For additional information on the mechanics of the Proposed Transactions, please refer to the Registration Statement filed by GEO with the SEC on July 19, 2022, including the preliminary prospectus forming part thereto, relating to the exchange offers and consent solicitations for certain of its outstanding debt securities.
The exchange offers and consent solicitations described in the Registration Statement are made only by and pursuant to the terms and subject to the conditions set forth in the prospectus, which forms a part of the Registration Statement, and the information in this news release is qualified by reference to such prospectus and the Registration Statement. This news release is for informational purposes only and does not constitute an offer to purchase or a solicitation of an offer to buy any securities, nor shall there be any sale of securities in any state or jurisdiction in which such offer or solicitation or sale would be unlawful.
About The GEO Group
The GEO Group, Inc. (NYSE: GEO) is a leading diversified government service provider, specializing in design, financing, development, and support services for secure facilities, processing centers, and community reentry centers in the United States, Australia, South Africa, and the United Kingdom. GEO’s diversified services include enhanced in-custody rehabilitation and post-release support through the award-winning GEO Continuum of Care®, secure transportation, electronic monitoring, community-based programs, and correctional health and mental health care. GEO’s worldwide operations include the ownership and/or delivery of support services for 103 facilities totaling approximately 83,000 beds, including idle facilities and projects under development, with a workforce of up to approximately 18,000 employees.
Use of forward-looking statements
This news release may contain “forward-looking statements” within the meaning of Section 21E of the Securities Exchange Act of 1934, as amended, and the U.S. Private Securities Litigation Reform Act of 1995. Readers are cautioned not to place undue reliance on these forward-looking statements and any such forward-looking statements are qualified in their entirety by reference to the following cautionary statements.
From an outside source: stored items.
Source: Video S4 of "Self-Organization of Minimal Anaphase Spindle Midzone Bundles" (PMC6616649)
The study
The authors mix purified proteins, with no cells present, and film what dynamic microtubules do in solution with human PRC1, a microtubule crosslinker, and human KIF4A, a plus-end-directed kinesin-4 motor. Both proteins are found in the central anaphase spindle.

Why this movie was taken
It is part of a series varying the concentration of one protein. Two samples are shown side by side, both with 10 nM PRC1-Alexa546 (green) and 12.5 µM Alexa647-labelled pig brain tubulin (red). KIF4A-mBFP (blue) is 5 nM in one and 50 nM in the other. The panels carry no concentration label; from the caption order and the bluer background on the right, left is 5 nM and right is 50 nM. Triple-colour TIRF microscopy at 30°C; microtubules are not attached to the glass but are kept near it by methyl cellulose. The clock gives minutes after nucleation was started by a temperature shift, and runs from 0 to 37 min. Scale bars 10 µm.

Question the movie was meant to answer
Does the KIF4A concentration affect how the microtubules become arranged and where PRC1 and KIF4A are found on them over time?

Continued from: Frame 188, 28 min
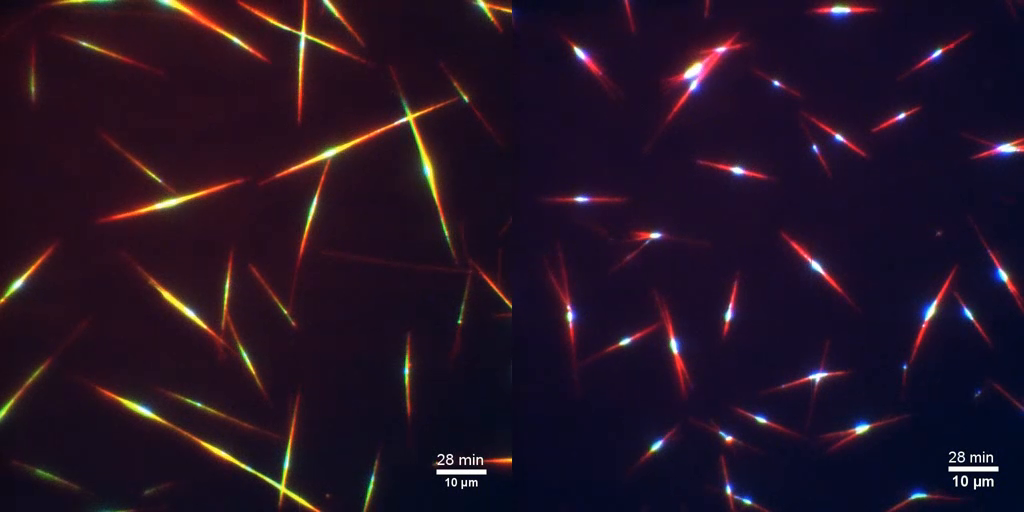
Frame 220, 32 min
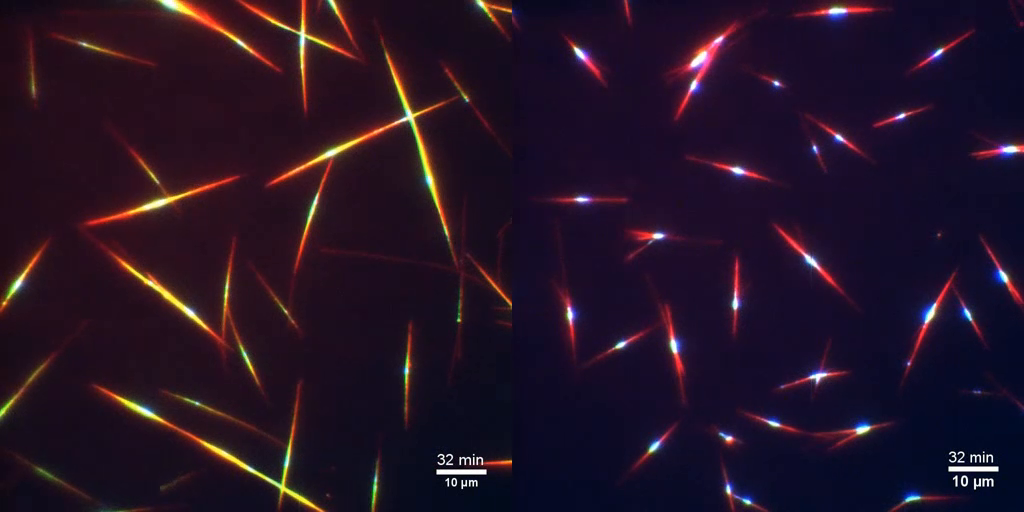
At 5 nM KIF4A, crosslinking still assembles longer chains by episodic capture. One bundle forks at its end until about 32 min, then a PRC1-coated segment suddenly aligns there, lengthening it by about 9 µm. The long crossing bundle regains about 11 µm of PRC1-coated length within a single 9 s frame, between 30 and 31 min, too fast for polymerisation: either a partner joined or a tilted part settled near the glass. Its crossing stays unaligned. Elsewhere the thin arms outside PRC1 cores change little.

At 50 nM, most bundles keep compact PRC1/KIF4A cores and nearly constant lengths, so reorganisation has slowed. The cores that abutted at 28 min have fused: one compact PRC1/KIF4A core now holds both bundles, with two arms still splayed on one side. Gathering can therefore go all the way to a shared overlap, as expected if the joined filaments keep sliding or zippering until their plus ends coincide. It does not always do so: in an older side-by-side cluster, two large cores that were about 3 µm apart now lie about 5–6 µm apart as the arms align, perhaps held by their crosslinks. Two neighbours' arm tips now meet without aligning.

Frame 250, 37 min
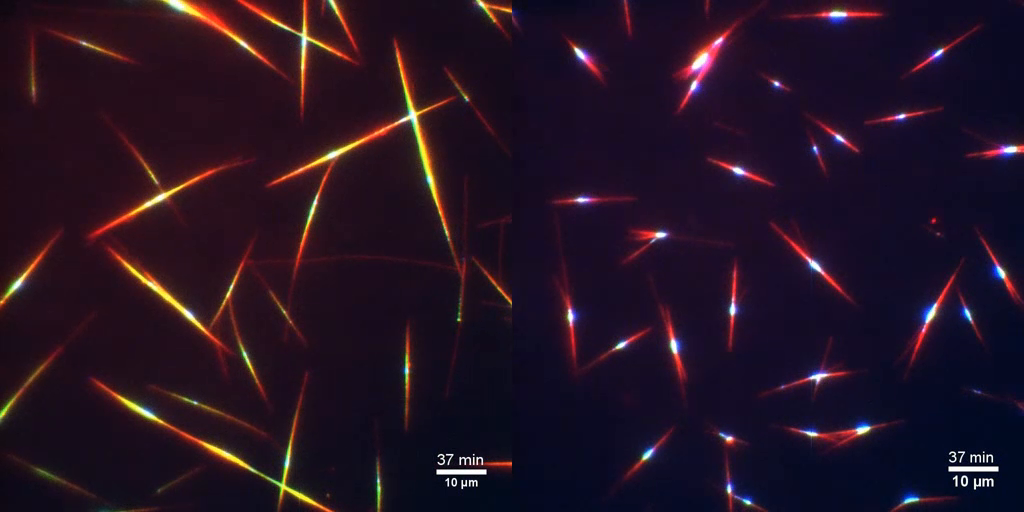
At 50 nM KIF4A, the two bundles whose arm tips had met align and deepen their contact. Between 33 and 34 min their PRC1/KIF4A cores close from about 17 to 11 µm apart, then stall near 10 µm. The approach is as abrupt as in the pair that gathered at 26–28 min, but that pair fused into one core, whereas these cores arrest well apart. PRC1 zippering, KIF4A walking along the arms, or both could drive the approach; growing resistance from crosslinks, or arms of the wrong polarity, may stop it. Another bundle loses about 6 µm, mostly arm, but keeps its core, so arms are also unstable here.

At 5 nM, a small bundle's lower arm catches on a long neighbour, bowing by 35 min, then straightens at a new angle by 36 min, suggesting that crosslinks held it before slipping. A PRC1-free filament lengthens by about 15 µm within a minute, too fast for polymerisation, so a tilted part probably settled near the glass.

The movie ends with PRC1 spread along long, linked bundles that carry narrow KIF4A patches at 5 nM, but with compact overlaps shared by PRC1 and KIF4A and nearly bare arms at 50 nM.

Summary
PRC1 crosslinks microtubules. KIF4A, recruited largely through PRC1, walks to plus ends, where it restrains growth and can slide antiparallel filaments. At 0 min, PRC1-coated bundles were about 3–8 µm long at 5 nM KIF4A but only 1–2.5 µm at 50 nM, probably because the motor suppressed early growth.

At 5 nM, PRC1-poor arms emerged by 2–3 min. Bundles then joined episodically into chains exceeding 40 µm by 15 min, and some arms shrank while their PRC1 cores persisted. A companion sample with PRC1 but no KIF4A also forms arms on both sides of a PRC1 core, so arms need no motor.

At 50 nM, short bundles merged until about 5 min. By 6–8 min, compact PRC1/KIF4A cores had separated from tubulin-rich arms. Typical isolated bundles lengthened from about 7.5 µm at 5 min to 14 µm at 15 min and 17 µm at 37 min, while their cores shortened from about 4.6 to 3.4 µm by 15 min and then held. Linked cores still converged at 26–28 and 33–34 min. Core shortening during arm extension is what KIF4A sliding plus ends into the overlap would give, but polarity was never marked and bundles that lengthened steadily could do so with a constant core, so growth and crosslinker redistribution remain possible contributors. Sudden arm gains within one frame reflect capture or settling, not growth.

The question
Yes. At 50 nM KIF4A, initially short, almost fully coated bundles (0 and 3 min) become separate bundles with a compact core shared by PRC1 and KIF4A and nearly bare arms (8 min), an arrangement still present at 23 and 37 min. At 5 nM, PRC1 stays spread along longer, linked bundles, while KIF4A occupies narrow patches inside the PRC1 cores by 8 min and through to 37 min.

The movie answers clearly for these two fields, but only partly for the general dose dependence: it shows two concentrations, one field each, with panels assigned by inference. It does not establish the mechanism, because filament polarity, sliding and plus-end growth cannot be separated.

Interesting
1. Linked cores converge fast, then end differently. At 50 nM, one pair closes from 15 µm and fuses (26–28 min), while another stops about 10 µm apart (34–37 min). At 5 nM, a pair closes from 36 to 22 µm within half a minute, then creeps to 17 µm (21–23 min). Fast approach therefore does not need abundant motor, which points to PRC1 zippering; fusion may need more KIF4A or a favourable polarity. The distances are clear, the cause is not, and each outcome rests on one pair. Polarity-marked microtubules and the same contacts without KIF4A would test this.

2. At 5 nM, KIF4A focuses without PRC1 following. In one isolated bundle that never merged, the KIF4A patch narrowed from 2–3 µm at 1–3 min to about 1.5 µm by 8 min and stayed so, within a PRC1 core of 6–7 µm. Low motor concentration therefore does not abolish focusing of the motor; it fails to compact the crosslinker. Confidence is good for this bundle and moderate in general, since bright PRC1 signal is near saturation. Unsaturated profiles across a KIF4A series would show where PRC1 begins to follow.

3. At 50 nM, an apparently single filament lengthened from about 10 to 16 µm by 8 min, and by another 9 µm by 15 min, without visible PRC1 or KIF4A. PRC1 may confine motor activity to overlaps, sparing single microtubules. Confidence is moderate from one filament, part of which may have settled into view. Comparing plus-end growth on single filaments and in bundles, with and without PRC1 or with KIF4A unable to bind PRC1, would test this.

All forward-looking statements speak only as of the date of this news release and are based on current expectations and involve a number of assumptions, risks and uncertainties that could cause the actual results to differ materially from such forward-looking statements, including our ability to successfully consummate the Proposed Transactions on the anticipated timeline or at all. Readers are strongly encouraged to read the full cautionary statements contained in GEO’s filings with the SEC, including the risk factors set forth in the Registration Statement on Form S-4, including a prospectus and consent solicitation statement forming a part thereof, which is subject to change, the Company has filed with the SEC. GEO disclaims any obligation to update or revise any forward-looking statements.